We also get to see a lot more of the adults in the Liars’ lives. What was it like to get to see the story evolve more with that generation of characters?
Lockhart: So, I feel like everybody who got obsessed with those three ladies in The White Lotus [Season 3] are going to be all the more obsessed with the three [Sinclair] sisters. They’re complicated, messy, beautifully acted. Candice King [Bess Sinclair], who was in The Vampire Diaries, which Julie Plec showran — she came in and auditioned for us, despite having worked for Julie for eight years. When she came in, she did a scene that is in the pilot where she’s upset about her husband not showing up and she smokes a cigarette [Laughs] and she did it so exquisitely, I still have it in my head. She was just undeniably perfect for Bess.
And then we have two other powerhouse actresses: [Masters of Sex star] Caitlin Fitzgerald [as Penny Sinclair] and [True Detective‘s] Mamie Gummer [Carrie Sinclair]. They run around in the most amazing clothes, and they are funny with each other, and they fight with each other, and they are up to all kinds of entitled sisterly shenanigans. I think it’s a really good time.
The book is known for having a very big twist at the end. Can you say if we get the same twist onscreen that we do in the book?
Lockhart: Yeah, I can say that it is the same. A TV show is always different from a novel because it is fleshed out, there are visuals, but the book is the bone structure of the show.
There are a lot of connections between We Were Liars and some classic literature, particularly Wuthering Heights by Emily Brontë. I noticed that you’ve said before that that wasn’t an entirely intentional connection, but it came along later in your writing process with the original novel. Can you talk about what that discovery was like for you?

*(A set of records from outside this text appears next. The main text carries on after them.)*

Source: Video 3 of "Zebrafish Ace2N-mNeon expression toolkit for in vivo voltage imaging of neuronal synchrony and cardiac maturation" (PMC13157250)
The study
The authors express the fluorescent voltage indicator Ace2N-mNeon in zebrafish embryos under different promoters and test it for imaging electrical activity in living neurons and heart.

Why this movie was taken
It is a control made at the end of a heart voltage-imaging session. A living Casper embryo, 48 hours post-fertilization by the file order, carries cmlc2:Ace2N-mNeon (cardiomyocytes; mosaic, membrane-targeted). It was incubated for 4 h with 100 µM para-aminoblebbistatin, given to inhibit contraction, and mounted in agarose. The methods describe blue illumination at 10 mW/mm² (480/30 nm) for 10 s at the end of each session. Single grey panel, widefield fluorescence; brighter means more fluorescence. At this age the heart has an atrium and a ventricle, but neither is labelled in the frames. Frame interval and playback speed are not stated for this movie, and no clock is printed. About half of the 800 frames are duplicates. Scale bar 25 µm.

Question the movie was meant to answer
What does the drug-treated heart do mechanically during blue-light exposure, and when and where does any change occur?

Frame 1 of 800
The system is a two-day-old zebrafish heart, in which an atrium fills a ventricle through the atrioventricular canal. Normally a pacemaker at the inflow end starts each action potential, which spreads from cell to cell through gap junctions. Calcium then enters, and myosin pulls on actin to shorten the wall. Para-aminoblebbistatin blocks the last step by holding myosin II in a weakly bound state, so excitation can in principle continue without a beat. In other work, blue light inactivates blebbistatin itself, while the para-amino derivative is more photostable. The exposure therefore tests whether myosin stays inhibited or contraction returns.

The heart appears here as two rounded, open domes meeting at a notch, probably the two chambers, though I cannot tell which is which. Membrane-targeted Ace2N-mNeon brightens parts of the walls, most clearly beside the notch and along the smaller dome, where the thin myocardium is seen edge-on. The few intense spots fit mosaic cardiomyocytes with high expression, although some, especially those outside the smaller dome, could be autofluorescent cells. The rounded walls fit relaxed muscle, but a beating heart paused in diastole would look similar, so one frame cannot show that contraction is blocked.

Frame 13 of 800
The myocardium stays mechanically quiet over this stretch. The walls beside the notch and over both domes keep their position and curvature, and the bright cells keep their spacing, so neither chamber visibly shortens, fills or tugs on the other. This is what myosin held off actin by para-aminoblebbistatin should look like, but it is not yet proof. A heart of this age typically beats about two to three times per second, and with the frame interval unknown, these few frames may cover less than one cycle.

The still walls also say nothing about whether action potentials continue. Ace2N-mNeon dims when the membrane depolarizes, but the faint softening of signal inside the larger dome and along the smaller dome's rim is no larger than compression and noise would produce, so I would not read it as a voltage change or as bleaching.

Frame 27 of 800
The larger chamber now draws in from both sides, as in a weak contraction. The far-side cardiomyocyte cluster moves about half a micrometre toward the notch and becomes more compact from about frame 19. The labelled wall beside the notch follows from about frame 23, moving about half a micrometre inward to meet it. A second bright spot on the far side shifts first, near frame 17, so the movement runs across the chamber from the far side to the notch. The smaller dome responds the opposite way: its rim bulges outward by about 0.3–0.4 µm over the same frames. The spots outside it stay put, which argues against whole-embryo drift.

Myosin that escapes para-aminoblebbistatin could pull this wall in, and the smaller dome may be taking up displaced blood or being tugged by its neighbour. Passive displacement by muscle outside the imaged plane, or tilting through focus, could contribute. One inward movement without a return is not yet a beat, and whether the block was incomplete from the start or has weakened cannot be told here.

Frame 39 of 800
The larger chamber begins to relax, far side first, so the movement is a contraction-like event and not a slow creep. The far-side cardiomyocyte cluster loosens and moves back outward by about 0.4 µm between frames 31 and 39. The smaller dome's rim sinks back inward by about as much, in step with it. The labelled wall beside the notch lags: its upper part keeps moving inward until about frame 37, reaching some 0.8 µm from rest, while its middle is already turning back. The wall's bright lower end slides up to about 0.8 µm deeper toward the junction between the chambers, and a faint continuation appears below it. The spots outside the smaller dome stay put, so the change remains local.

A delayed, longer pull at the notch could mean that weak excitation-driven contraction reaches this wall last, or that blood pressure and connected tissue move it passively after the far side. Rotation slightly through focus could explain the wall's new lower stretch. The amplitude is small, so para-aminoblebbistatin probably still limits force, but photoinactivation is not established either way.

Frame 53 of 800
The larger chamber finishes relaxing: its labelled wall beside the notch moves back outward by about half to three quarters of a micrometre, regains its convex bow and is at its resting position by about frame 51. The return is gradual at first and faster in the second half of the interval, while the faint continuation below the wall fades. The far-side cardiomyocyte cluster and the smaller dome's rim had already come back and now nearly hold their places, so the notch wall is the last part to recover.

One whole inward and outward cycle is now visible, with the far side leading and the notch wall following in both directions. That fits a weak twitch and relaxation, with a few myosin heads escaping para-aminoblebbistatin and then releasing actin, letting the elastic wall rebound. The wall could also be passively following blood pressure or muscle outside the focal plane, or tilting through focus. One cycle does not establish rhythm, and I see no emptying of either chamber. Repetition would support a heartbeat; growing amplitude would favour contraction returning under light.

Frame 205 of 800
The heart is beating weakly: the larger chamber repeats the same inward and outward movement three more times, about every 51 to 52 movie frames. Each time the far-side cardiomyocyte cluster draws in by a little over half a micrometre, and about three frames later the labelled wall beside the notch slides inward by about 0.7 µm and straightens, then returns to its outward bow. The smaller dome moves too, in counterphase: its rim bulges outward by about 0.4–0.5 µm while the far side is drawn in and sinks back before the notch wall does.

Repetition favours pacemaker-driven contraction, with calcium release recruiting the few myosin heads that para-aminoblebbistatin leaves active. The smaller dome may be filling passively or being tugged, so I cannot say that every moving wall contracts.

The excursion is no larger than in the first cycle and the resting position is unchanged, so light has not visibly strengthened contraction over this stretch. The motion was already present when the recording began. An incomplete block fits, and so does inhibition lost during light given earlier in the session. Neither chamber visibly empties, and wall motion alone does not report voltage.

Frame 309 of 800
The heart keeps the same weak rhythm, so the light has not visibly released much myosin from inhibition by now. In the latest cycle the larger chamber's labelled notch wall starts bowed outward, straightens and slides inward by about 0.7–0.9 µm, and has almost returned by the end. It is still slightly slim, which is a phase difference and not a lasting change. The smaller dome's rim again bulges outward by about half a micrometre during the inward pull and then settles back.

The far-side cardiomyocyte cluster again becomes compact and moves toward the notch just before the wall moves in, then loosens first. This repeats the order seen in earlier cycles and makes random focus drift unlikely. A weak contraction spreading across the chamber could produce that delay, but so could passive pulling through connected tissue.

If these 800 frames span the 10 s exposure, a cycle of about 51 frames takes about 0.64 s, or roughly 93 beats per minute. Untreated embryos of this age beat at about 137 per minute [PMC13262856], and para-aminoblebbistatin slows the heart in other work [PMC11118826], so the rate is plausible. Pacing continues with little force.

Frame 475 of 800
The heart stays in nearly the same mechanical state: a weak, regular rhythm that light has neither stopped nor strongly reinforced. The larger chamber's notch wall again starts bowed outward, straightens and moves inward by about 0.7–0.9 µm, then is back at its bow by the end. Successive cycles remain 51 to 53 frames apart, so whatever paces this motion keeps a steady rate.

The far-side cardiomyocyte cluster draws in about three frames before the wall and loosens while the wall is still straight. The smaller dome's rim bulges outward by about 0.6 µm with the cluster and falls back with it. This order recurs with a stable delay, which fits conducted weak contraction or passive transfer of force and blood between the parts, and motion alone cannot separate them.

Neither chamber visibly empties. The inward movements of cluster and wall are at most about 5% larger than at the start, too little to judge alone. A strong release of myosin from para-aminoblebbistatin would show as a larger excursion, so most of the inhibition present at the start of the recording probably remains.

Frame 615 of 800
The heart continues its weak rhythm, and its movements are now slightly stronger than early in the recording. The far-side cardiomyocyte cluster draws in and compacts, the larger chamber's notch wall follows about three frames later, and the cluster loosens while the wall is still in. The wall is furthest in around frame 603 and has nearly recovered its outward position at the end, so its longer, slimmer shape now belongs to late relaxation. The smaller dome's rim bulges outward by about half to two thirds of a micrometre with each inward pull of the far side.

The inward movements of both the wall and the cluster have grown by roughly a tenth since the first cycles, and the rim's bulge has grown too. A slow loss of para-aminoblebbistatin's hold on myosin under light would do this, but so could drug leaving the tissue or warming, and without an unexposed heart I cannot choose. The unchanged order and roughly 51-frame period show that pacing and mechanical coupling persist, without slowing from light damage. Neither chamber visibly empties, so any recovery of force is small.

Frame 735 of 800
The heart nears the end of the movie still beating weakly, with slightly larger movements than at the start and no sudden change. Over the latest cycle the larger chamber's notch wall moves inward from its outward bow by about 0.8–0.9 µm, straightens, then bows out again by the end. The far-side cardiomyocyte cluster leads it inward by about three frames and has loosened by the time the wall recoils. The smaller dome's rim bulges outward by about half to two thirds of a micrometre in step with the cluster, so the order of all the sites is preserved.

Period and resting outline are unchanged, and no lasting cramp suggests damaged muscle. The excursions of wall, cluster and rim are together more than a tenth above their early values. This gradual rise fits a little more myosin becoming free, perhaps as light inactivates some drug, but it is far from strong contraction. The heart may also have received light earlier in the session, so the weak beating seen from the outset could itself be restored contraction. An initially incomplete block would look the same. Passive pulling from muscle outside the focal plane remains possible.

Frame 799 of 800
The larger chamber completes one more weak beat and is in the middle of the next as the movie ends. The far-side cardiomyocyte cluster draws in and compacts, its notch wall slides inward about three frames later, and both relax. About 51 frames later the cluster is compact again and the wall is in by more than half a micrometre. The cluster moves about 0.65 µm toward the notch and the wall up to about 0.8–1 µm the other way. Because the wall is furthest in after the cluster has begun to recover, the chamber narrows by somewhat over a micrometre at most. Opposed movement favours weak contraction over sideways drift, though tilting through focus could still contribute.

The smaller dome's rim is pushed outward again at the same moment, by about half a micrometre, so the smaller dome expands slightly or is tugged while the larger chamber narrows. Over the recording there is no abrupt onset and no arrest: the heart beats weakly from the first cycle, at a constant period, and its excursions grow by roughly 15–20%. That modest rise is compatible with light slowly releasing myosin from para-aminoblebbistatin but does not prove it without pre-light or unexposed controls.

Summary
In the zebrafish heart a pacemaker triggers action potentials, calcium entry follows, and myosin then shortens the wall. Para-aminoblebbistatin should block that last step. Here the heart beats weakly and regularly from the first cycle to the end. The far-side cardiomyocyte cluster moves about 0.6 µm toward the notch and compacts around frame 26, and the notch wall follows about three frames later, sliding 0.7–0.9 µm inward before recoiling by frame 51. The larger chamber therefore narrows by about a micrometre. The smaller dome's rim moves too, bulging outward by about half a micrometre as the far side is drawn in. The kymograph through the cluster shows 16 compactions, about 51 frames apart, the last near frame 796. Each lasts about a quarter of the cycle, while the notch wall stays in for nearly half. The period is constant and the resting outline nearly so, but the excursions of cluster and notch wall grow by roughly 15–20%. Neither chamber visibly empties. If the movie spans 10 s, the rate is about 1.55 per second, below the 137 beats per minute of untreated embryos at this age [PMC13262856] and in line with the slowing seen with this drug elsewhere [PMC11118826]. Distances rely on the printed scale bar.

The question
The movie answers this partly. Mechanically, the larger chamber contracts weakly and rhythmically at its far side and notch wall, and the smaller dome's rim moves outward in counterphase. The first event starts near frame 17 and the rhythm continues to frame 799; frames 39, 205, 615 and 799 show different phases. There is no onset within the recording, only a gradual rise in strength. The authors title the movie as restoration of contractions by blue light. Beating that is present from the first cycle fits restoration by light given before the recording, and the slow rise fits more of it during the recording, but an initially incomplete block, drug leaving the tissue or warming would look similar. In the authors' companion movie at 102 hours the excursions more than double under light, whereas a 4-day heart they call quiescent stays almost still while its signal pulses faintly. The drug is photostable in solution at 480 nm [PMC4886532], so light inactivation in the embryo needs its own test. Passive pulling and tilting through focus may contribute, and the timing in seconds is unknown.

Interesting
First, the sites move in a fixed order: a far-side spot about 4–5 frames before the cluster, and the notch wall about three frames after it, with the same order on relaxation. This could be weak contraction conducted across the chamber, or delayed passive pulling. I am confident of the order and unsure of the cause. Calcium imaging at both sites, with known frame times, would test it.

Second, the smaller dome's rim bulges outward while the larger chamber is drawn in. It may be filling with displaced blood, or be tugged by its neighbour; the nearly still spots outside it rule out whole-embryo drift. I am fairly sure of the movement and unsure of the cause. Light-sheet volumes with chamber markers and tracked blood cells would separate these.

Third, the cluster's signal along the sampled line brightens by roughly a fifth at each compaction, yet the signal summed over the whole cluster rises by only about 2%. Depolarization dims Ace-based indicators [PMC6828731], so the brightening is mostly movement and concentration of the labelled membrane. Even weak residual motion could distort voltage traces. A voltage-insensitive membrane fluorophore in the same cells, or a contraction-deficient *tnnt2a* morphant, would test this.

Lockhart: Well, I have a PhD in the 19th-century British novel, so 19th-century novels are always wedging their way into my books both intentionally and unintentionally. [Laughs] Wuthering Heights is a story about an outsider boy who comes into a wealthy, elite family that looks down upon him, and yet kind of adopts him as one of their own. He falls in love with the girl and the family, and that creates a giant fissure in the family setup. And that is also the story of Gat and Cadence. When Gat and Cadence fall in love, all of the cracks in the Sinclair family facade become visible.
But it’s also like [William Shakespeare’s] King Lear. It’s also a thousand fairytales. I think readers will see echoes of those things throughout the TV show as well. The showrunners did not shrink away from the literary references and from trying to create a show that was deep and resonant.

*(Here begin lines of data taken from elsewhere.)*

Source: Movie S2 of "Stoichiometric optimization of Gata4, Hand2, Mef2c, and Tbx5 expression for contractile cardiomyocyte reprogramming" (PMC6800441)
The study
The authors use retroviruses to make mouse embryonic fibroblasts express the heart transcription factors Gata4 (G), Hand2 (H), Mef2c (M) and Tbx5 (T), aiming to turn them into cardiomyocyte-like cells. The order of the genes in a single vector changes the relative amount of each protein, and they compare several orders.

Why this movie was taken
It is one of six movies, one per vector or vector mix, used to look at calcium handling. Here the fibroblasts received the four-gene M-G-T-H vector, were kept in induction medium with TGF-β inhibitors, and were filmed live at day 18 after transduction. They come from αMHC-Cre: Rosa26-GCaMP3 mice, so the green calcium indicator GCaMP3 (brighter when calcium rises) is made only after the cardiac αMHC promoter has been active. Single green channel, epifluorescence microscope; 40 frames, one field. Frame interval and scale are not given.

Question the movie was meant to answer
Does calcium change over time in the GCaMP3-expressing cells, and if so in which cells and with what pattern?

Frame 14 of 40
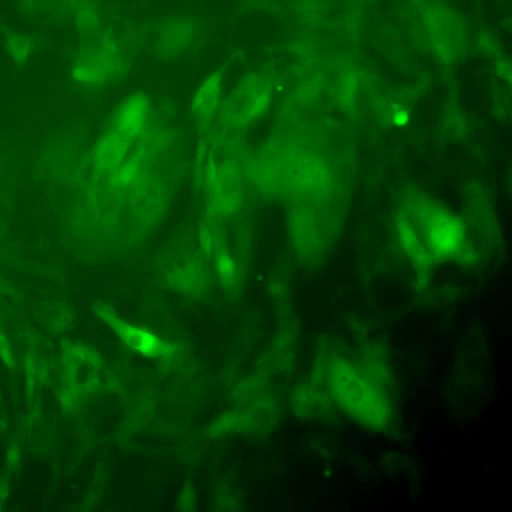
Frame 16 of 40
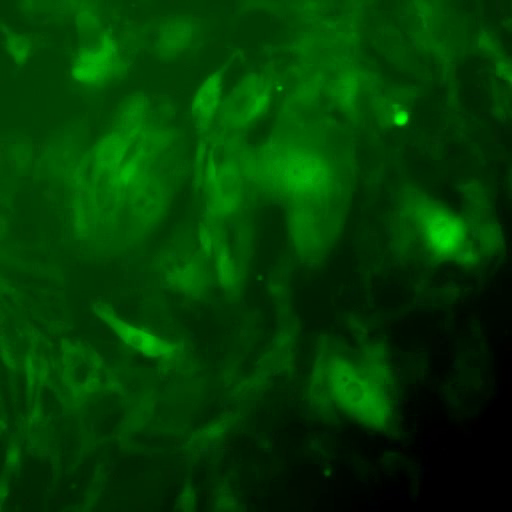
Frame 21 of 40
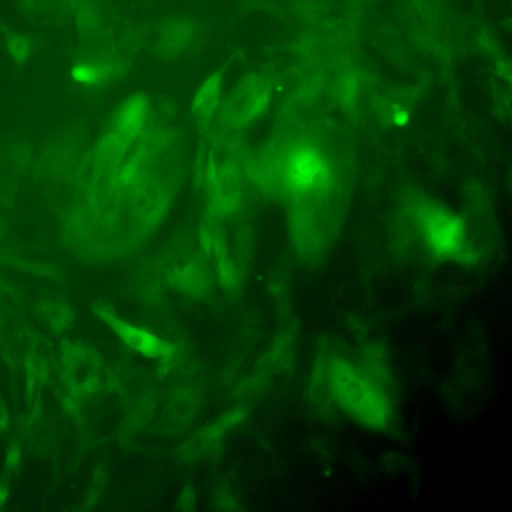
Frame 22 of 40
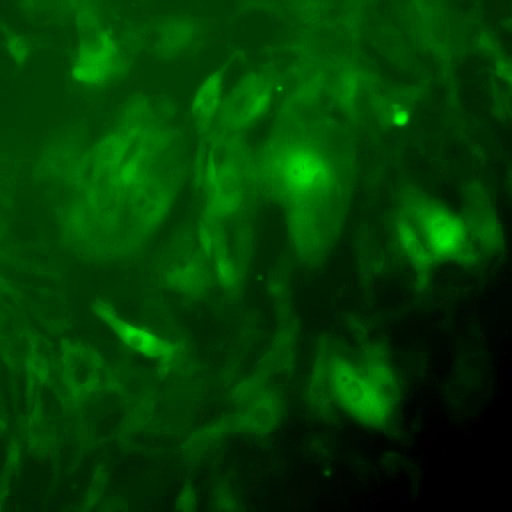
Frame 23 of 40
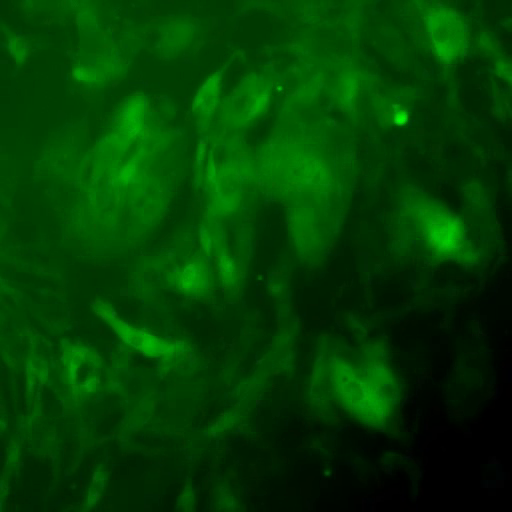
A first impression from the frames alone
Two distant cells may share a three-frame rhythm with a fixed one-frame lag. Seen: by eye, the upper-left patch is raised at frames 13, 16, 19, 22, 25 and 28. The notes place the upper-right cell's rises at 14, 17, 20, 23, 26 and 29. The patch therefore seems to lead by one frame for six successive beats. Earlier the two rose together, at 8 and 11. Known: same-frame comparison can miss coupling with a delay. Inference: delayed conduction through intervening cells is possible, though two independent cells of nearly equal rate would look the same over so few beats. The later record favours independence: the patch continues at about 31, 35 and 38, while the upper-right cell shows no clear rise after 29.

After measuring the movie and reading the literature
Two cells' matching rhythm is probably chance
Two far-apart reprogrammed heart-like cells flash about every three frames, and for seven beats one follows the other by one frame, but the lag is zero before and after, and unconnected cells with the same intervals would usually give such a match somewhere in this movie.

No test in this material can show coupling or rule it out: one cell was not stimulated, no gap-junction blocker was used, and the frame time is unknown. What can be tested is whether the timing exceeds coincidence, and by the widest test it does not.

Seen. The upper-left patch and the upper-right cell both rise about every three frames, in cell-shaped areas. Drift, repeated frames and lamp flicker do not explain it. From 13 to 29 the left precedes the right by one frame, as the first reader said. Over the whole movie the lag is one frame in 7 of 10 right-cell beats and zero in 3 of 10, at 8, 11 and 38. So it is not fixed. Two left-patch beats are split across frames; timing one of them at 29 cuts the run from seven to five. The right cell does not stop at 29: weak rises follow at 32 (marginal) and 38.

Tested. I shuffled every active spot's own intervals with random starts. In 87% of 400 surrogate movies some distant pair held a lag of one or two frames for seven beats, averaging 1.9 pairs; the real movie has one of 829. With the two rates kept and only timing randomised, 46% of trials match the run. Among the other five calcium movies, S1 has two such pairs of 1546; the other four have none.

Against my reading. This pair is the longest run of 829. Both mean intervals are about three frames. If the left rate is drawn freely, one pair reaches seven beats in only 2.4% of trials. With regular spots only, surrogates reach seven in 11% of movies, though the right cell falls just outside that set. Rate equality itself is therefore unexplained beyond coincidence.

Direction is undefined: the right leading by two frames fits nearly as well (0.75 versus 0.92). One-frame events and swinging amplitudes suggest undersampling, so the true rates may be aliased; this is inferred. Synchrony is detectable by the same method: S4 has many same-frame pairs, but scattered light or movement may contribute.

All four main figures were opened. Only Figure 3C shows this experiment and it plots cell counts; text, Methods and legends give no lag or coupling. The nearest opened paper, PMC3123623, shows fibroblast-bridged cardiomyocytes delayed by milliseconds and slipping in and out of synchrony. Nothing new is demonstrated here. For this one pair, independence of two similar-rate cells is the best reading, as the first reader leaned; weak, slipping entrainment stays open.

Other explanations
The decisive tests (stimulating one cell, gap-junction block, faster filming) cannot be run here.
1. Delayed conduction from UL to UR through intervening cells, about 6%. For: seven successive beats at +1. Against: 3 of 10 beats at lag 0; UR leading by two frames fits almost as well; no clear relay in the correlation maps, though dim relay cells could be missed. Published fibroblast bridges add 0.7-11 ms, but frame time here is unknown.
2. Shared drive (mechanical, paracrine or weak electrical) with slipping entrainment, about 8%. For: equal mean rate and a lag that stays within 0-1. Against: UR does not visibly follow UL; regular spots in the same field have mean intervals of 2.6-7.5 frames.
3. Aliasing of faster transients as the whole cause of the three-frame rhythm, about 6%; a contribution is more likely. For: one-frame events; UR amplitude swings 55 to 0.5 on a constant grid; part-cell fills at 29 and 38. Against: slower rhythms in the same field are resolved, for example the top cell at about 4-5 frames. It would not by itself show coupling.
4. Flicker, drift, repeated frames: rejected.

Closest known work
PMC3123623 (passages opened) is nearest: cardiomyocytes joined through fibroblasts synchronise with delays of 0.7-6 ms (one fibroblast) or 11 ms (two), and lose and regain synchrony. Same: delayed coupling via non-muscle cells, with slips. Differs: primary cells on a chip, electrical recording, connection shown. PMC3935923 (passages opened): GCaMP-reporter iCMs from MEFs with a TGF-beta inhibitor; a movie legend reports groups of iCMs beating synchronously at day 18. Differs: no lag reported in the passages read. PMC4579788 (passages opened): spontaneous calcium transients in iCMs; no pairwise timing in the passages read. PMC8178324 (not opened; abstract seen): beat intervals of single cells versus synchronised clusters. What is left as new: nothing demonstrated.

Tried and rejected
Flicker, drift, repeated frames. Contamination of the UL trace: a bright blob at (85,73) flashes at 10, 21 and 33, and the top of the patch mainly at 25 and 38, so the lower patch was used. Direction by lagged correlation: undefined, peaks one cycle apart. Circular shifts: 2 of 40 reach the +1 value (the observed one included); a weak test, as shifting keeps the rhythm. My first estimate of about 0.7 expected matches from 28 pairs was rough and is replaced by the surrogate movies; the regular-only surrogate is less favourable to chance (11% for a run of 7). My first statement that no other movie had such runs was wrong: S1 has two pairs. Positive controls: halves of UR give 0.82 at lag 0; in S4, 226 of 1177 pairs have same-frame runs of 6 or more, and all 13 of 28 hand-picked S4 pairs above 0.75 are at lag 0 after local background subtraction. Scattered light, focus or movement may contribute in S4, so it shows the method detects synchrony, not that S4 is coupled.

You also released a prequel novel, Family of Liars, in 2022, and you have We Fell Apart coming out on November 4, 2025. What is the connection to the Sinclair family for We Fell Apart? What can you tease for fans of the Liars universe aside from the fact that they absolutely must read/watch We Were Liars first?
Lockhart: We Fell Apart is a standalone story in the same universe. And in that standalone story, there are many secrets of the Sinclair family that get revealed.